Il démontre que la construction de la cité olympique ne s’oppose pas au
maintien de la favela. Et présente un budget largement inférieur à celui de la
municipalité. Eduardo Paes, réélu au mois d’octobre, ne s’est pour le moment
pas emparé de ce plan populaire.

Habitants,
supporters et étudiants contre la privatisation

Une autre
campagne, «O maraca é nosso», est liée à la rénovation du stade
emblématique de Rio. Elle est lancée au printemps 2012 par un rassemblement
éclectique de militants pour le droit au logement, de supporters, et
d’organisations étudiantes. Ils dénoncent le gaspillage de l’argent public, la
privatisation et l’«élitisation» du stade (diminution des
places et augmentation des prix prévue suite aux travaux), l’expulsion de
favelas alentours afin de construire les futurs parkings (plusieurs centaines
de familles ont été expulsées de la favela Metrô-Mangueira), le manque de
transparence et de participation des habitants, la répression du commerce
informel autour du stade, ainsi que les mauvaises conditions de travail sur le
chantier.

Le Maracanã, qui
accueillera la finale de la Coupe du monde, est aussi une gabegie
financière: ces dix dernières années, plus de 150 millions d’euros (400
millions de Reais) ont été dépensés pour le rénover, jusqu’à ce qu’il soit
récemment décidé de le refaire entièrement, et de dépenser à nouveau 400
millions d’euros (un milliard de Reais )! Lors de l’audience publique
concernant la rénovation du stade, fin 2012, plus de 500 personnes ont dénoncé
le manque de transparence du processus. En mai 2013, un projet de loi a été
déposé visant à interdire la privatisation du stade. Quelques mois plus tard,
en novembre, 33 députés se sont regroupés pour demander l’organisation d’une
consultation publique à ce sujet.

Démocratie populaire contre ségrégation
sociale

Ces campagnes,
comme de nombreuses autres luttes urbaines à Rio, démontrent que l’élaboration
d’un projet collectif participatif est possible.
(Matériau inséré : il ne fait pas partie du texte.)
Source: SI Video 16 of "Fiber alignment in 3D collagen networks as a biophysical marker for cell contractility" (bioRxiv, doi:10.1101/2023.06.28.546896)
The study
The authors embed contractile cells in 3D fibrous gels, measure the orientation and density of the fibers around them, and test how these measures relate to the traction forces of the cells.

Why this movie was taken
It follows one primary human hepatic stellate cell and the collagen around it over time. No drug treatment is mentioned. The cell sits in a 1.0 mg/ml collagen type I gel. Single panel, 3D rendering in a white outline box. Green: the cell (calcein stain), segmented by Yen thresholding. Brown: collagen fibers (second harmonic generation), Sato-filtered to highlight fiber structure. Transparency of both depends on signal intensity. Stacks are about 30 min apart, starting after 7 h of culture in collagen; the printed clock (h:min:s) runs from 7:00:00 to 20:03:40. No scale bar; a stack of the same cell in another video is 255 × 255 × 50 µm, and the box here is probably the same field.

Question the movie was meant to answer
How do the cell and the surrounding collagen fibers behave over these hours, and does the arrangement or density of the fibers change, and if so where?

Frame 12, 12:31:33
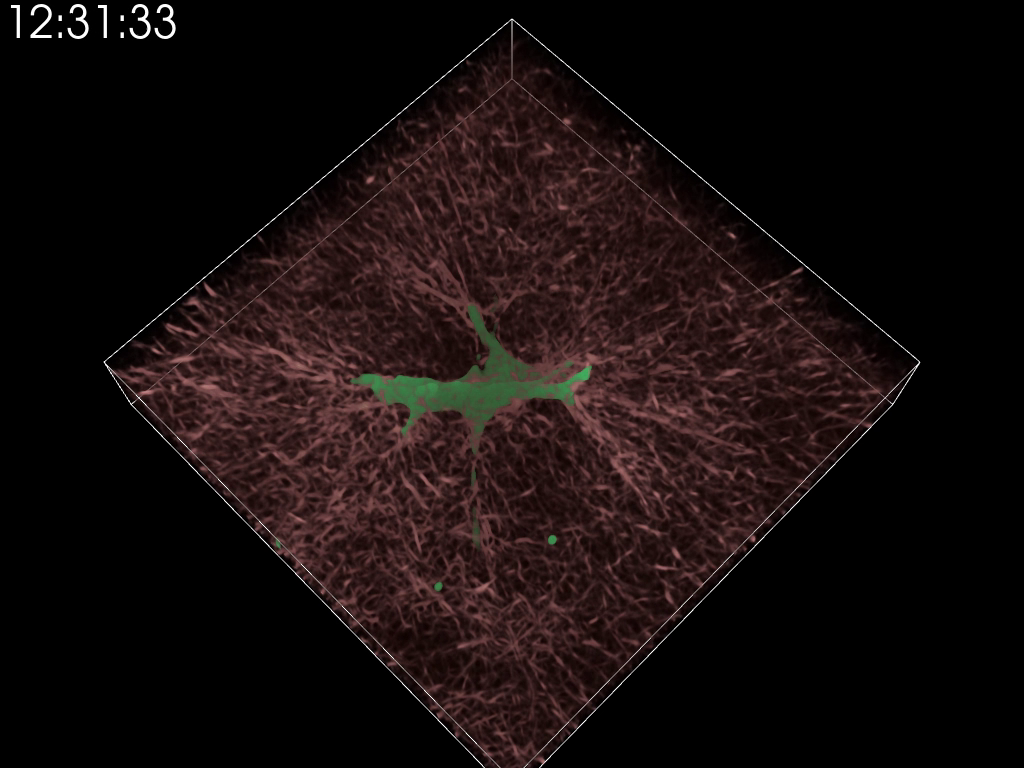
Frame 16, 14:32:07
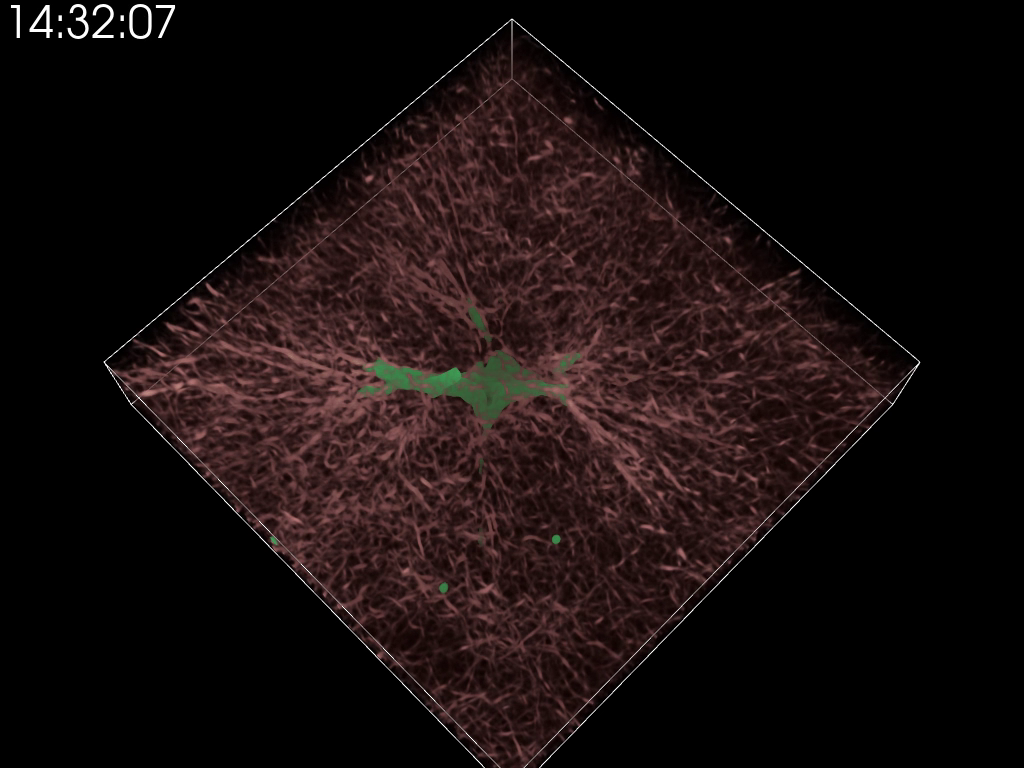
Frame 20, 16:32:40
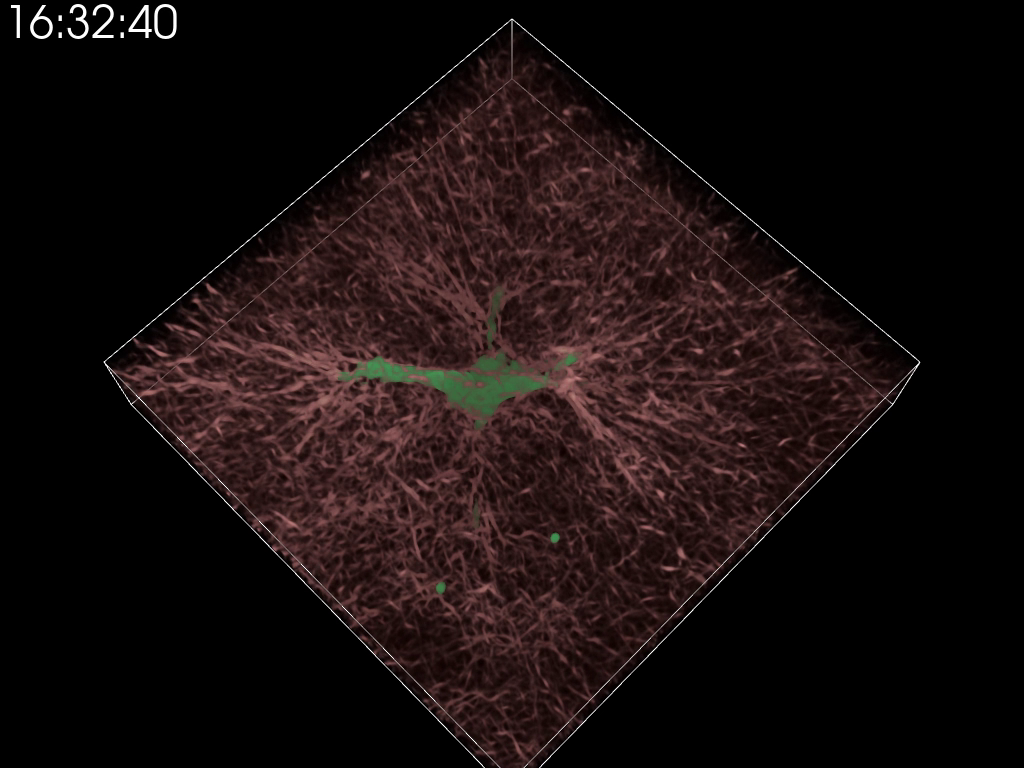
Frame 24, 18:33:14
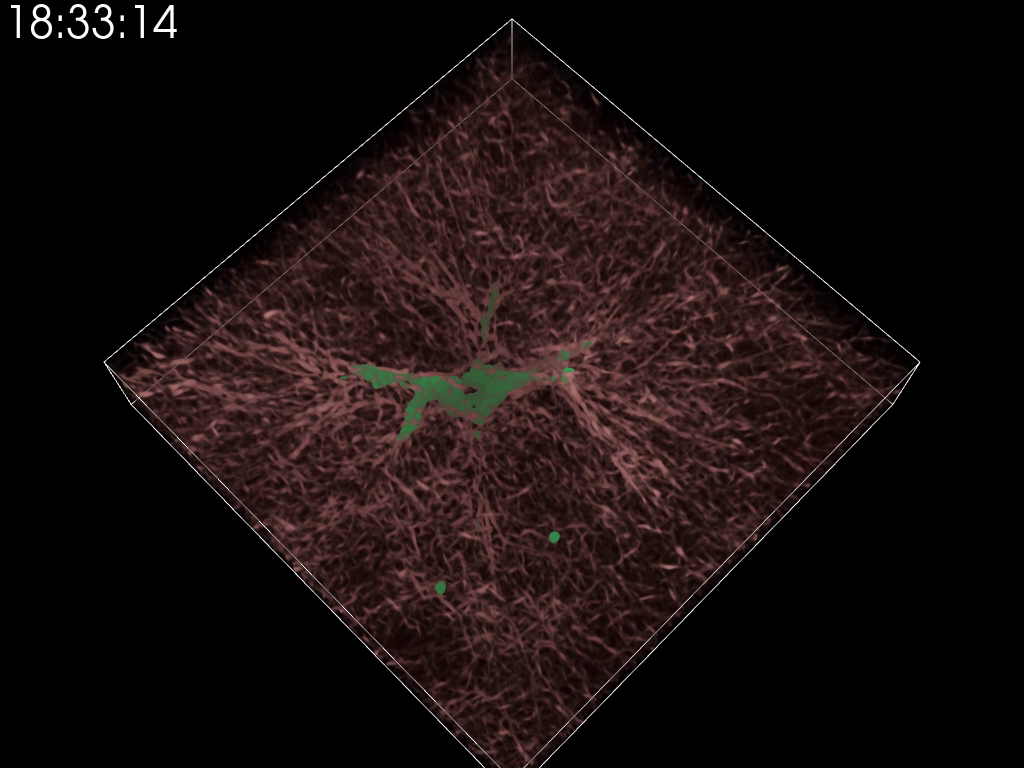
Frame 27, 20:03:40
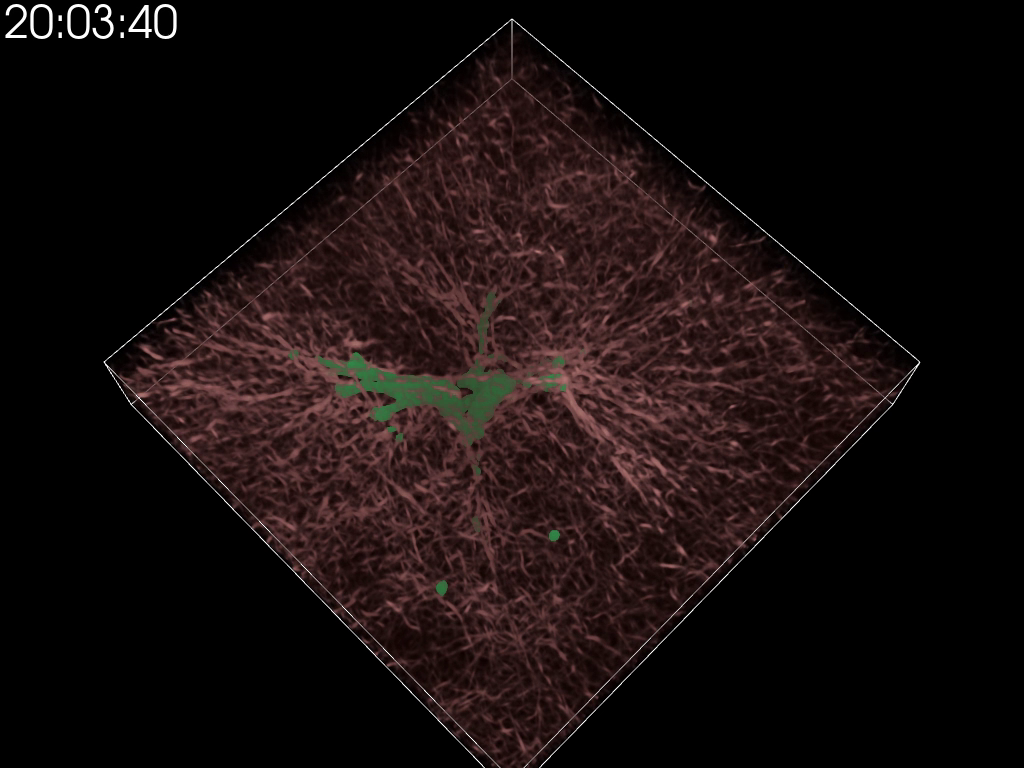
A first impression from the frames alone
A lost process regrows to almost the same end point about five hours later. Seen: a short process disappears around 13:00, none is visible for hours, and a thin one at 18:03 ends almost where the earlier one did. It thickens without lengthening and has largely withdrawn by 20:03. This site also hosted a stubby arm at 7:00, so it may be used three times. Inference: collagen shaped by the first use may guide later protrusion, a memory held in the matrix. Thickening at fixed length suggests a thin explorer followed by cytoplasmic filling.

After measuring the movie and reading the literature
A retracted cell arm returns near old spot
In one liver stellate cell, one short arm vanished for about five hours and a new one then ended, in projection, within about 1 to 3 micrometres of the old tip, but fibers at that spot were no better aligned than elsewhere around the cell just before, so a memory held in the collagen is not shown.

First, what could not be tested: whether collagen at a former site draws a new arm needs many cells and cut fibers. Here there is one return, of one arm, in one cell, and the one alignment test that could be run just before regrowth came out against the idea.

Seen. A stellate cell in soft collagen keeps its body in place while its arms come and go. A short lower-left arm ended at (403-407, 433-437) in frames 10-12, was absent in frames 13-22, and a new one ended at (406,435) in frame 23, staying within about 8 px while it thickened, then broke up by frame 27. In the gel's own frame the miss is about 2-3 µm in projection (my arithmetic). Depth is unknown.

The rendering's segmentation is unreliable: green area drops fourfold for one frame at 13:01. Video 18, a maximum projection of the same cell, confirms the loss: ridge contrast 32-74 grey levels from 10:31 to 12:31, then 4-7 to 17:02. The remainder is small but steady, 2-4 after collagen correction and above most control sectors, so a very faint thread is not excluded. Video 18 ends before the regrowth. A third use at 7:00 is not shown; the stub thins but by eye never disappears.

Cause, inferred. Radial fiber order at the old tip ranked only at the 15th-55th percentile around the cell in frames 16-22. For guidance: fibers there were bright (72nd-89th percentile), mid-path order was above the median in frames 18-22, and in Video 18 coherence was 0.33-0.41 after the loss. Against: armless patches reach 0.38, and coherence was lowest, 0.09-0.12, while the first arm was last present. An arm confined to that side would land within 6 px by chance about 8% of the time, and the match was picked afterwards. A persistent branch region of the cell is the simplest account.

The paper's text, Fig. 2, Fig. 5 and SI Figs 1, 3 and 7 do not show the event. SI Fig. 7 shows remodelling that outlasts force, so a lasting track is possible. The nearest paper opened, PMC8956187, shows that single tumour cells reinforce their own guidance by aligning fibers; on-the-spot protrusion and retraction is known for fibroblasts (PMC2764386). What is left as new is a single anecdote. Verdict: a real event, cause unknown, low interest without raw calcein to 20:03 and many cells.

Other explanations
1. Collagen shaped by the first arm guides the second (memory), about 18%. The tests it needs (many cells, cutting the fibers) cannot be run here, and the ring test that could be run came out against alignment at the tip. For: bright collagen at the site and mid-path order above the ring median in frames 18-22. In Video 18 structure-tensor coherence at the old tip is 0.33-0.41 in the five sampled frames 14-21, against 0.10-0.32 far away and 0.12-0.30 up-right. Against: other armless patches reach 0.33 and 0.38; coherence was lowest (0.09-0.12) while the arm was last there (frames 11-12) and was 0.51 at frame 3. The downward arm keeps a bundle but does not refill by 20:03 (a weak counterexample, as green fragments remain on it).
2. Thread below detection that refills, about 12%. For: faint steady residual ridge at the site. Against: it is at most about a tenth of the arm's usual contrast and mostly matches collagen; 17:02-18:03 is not covered.
3. Rendering artefact, about 2%: excluded for the loss by Video 18; unlikely for a regrowth spanning five frames and changing shape.
'Thin explorer then cytoplasmic filling' is untested: depth, overlying fibers and the per-stack threshold could also change apparent width.

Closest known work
PMC8956187 (passages read) is nearest: single HT-1080 cells in collagen align fibers and so guide their own migration, tested by comparing native with crosslinked gels. Same: self-made fiber cues, single cells, collagen. Different: persistence of whole-cell migration, no lost and regrown arm in the passages read. PMC2764386 (passages read): non-migrating fibroblasts in 3D collagen extend and retract protrusions 'on the spot'; same cycling, site reuse not in the passages read. PMC4589685 (passages read): fiber topography guides HT-1080 protrusion direction; population statistics. PMC8257581 (passages read): MDCK cells return over deposited footprints on 1D/2D patterns; whole-cell path memory. PMC13365295 (passages read): simulated plastic remodelling with cell feedback over retraction cycles. PMC5662575 (opening only): contact guidance at single protrusions. Left as new: only one anecdotal return of one arm, without evidence for its cause.

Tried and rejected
Threshold artefact for the loss (rejected by Video 18). Third use (not shown; continuity is by eye only). First drift patches were corrupted by the fixed box lines and replaced by local correlation with a passed control. Recoil between Video 18 frames 13 and 14: site patches moved (0.9,-6.1) and (1.5,-6.9) px, far patches -1.0 to -3.0 vertically; the excess of about 3-4 px (0.7-0.8 µm) is mostly across the arm, so recoil is possible but not claimed. At regrowth the tip patch moved (-2.1,-1.3) and (-2.8,0.3) px, similar to drift in places and not toward the cell. The alignment patches of a check are fixed while the gel drifts. Blue-minus-red score was noisier than plain blue. A check and part of a check failed and were rerun.

Elles rappellent la nécessité
de la transparence des informations, de consultation et de participation
populaire qui devraient être préalables à tout projet de rénovation. Et ouvrent
la voie à plus de démocratie. Tout le contraire de la vision mercantile et de
ségrégation sociale qui se manifestent à l’occasion des deux méga-évènements
sportifs, et bénéficient d’un état d’exception.

Avec cette
redéfinition autoritaire de l’espace urbain, c’est aussi une certaine histoire
de la ville qui est effacée, à l’exemple de la rénovation du port de Rio,
témoin majeur de l’histoire de l’esclavage au Brésil, ou de la possible
destruction du «village Maracanã», l’ancien musée de l’Indien,
occupé jusqu’à ce qu’il soit évacué le 22 mars 2013 par le «bataillon de
choc» de la Police militaire. Les occupants souhaitaient le transformer
en centre de culture indigène, visant à la préservation et à la transmission de
la culture indigène au Brésil. Ce qui n’entre pas dans le business plan de la
FIFA ni du CIO.

Juliette Rousseau
Aitec

Photo: une
(DR) / stade de Maracanã (DR) / Vila Autodromo (© Dario de Domenicis / Agencia
Olhares)

Notes

[1Voir le site, en anglais.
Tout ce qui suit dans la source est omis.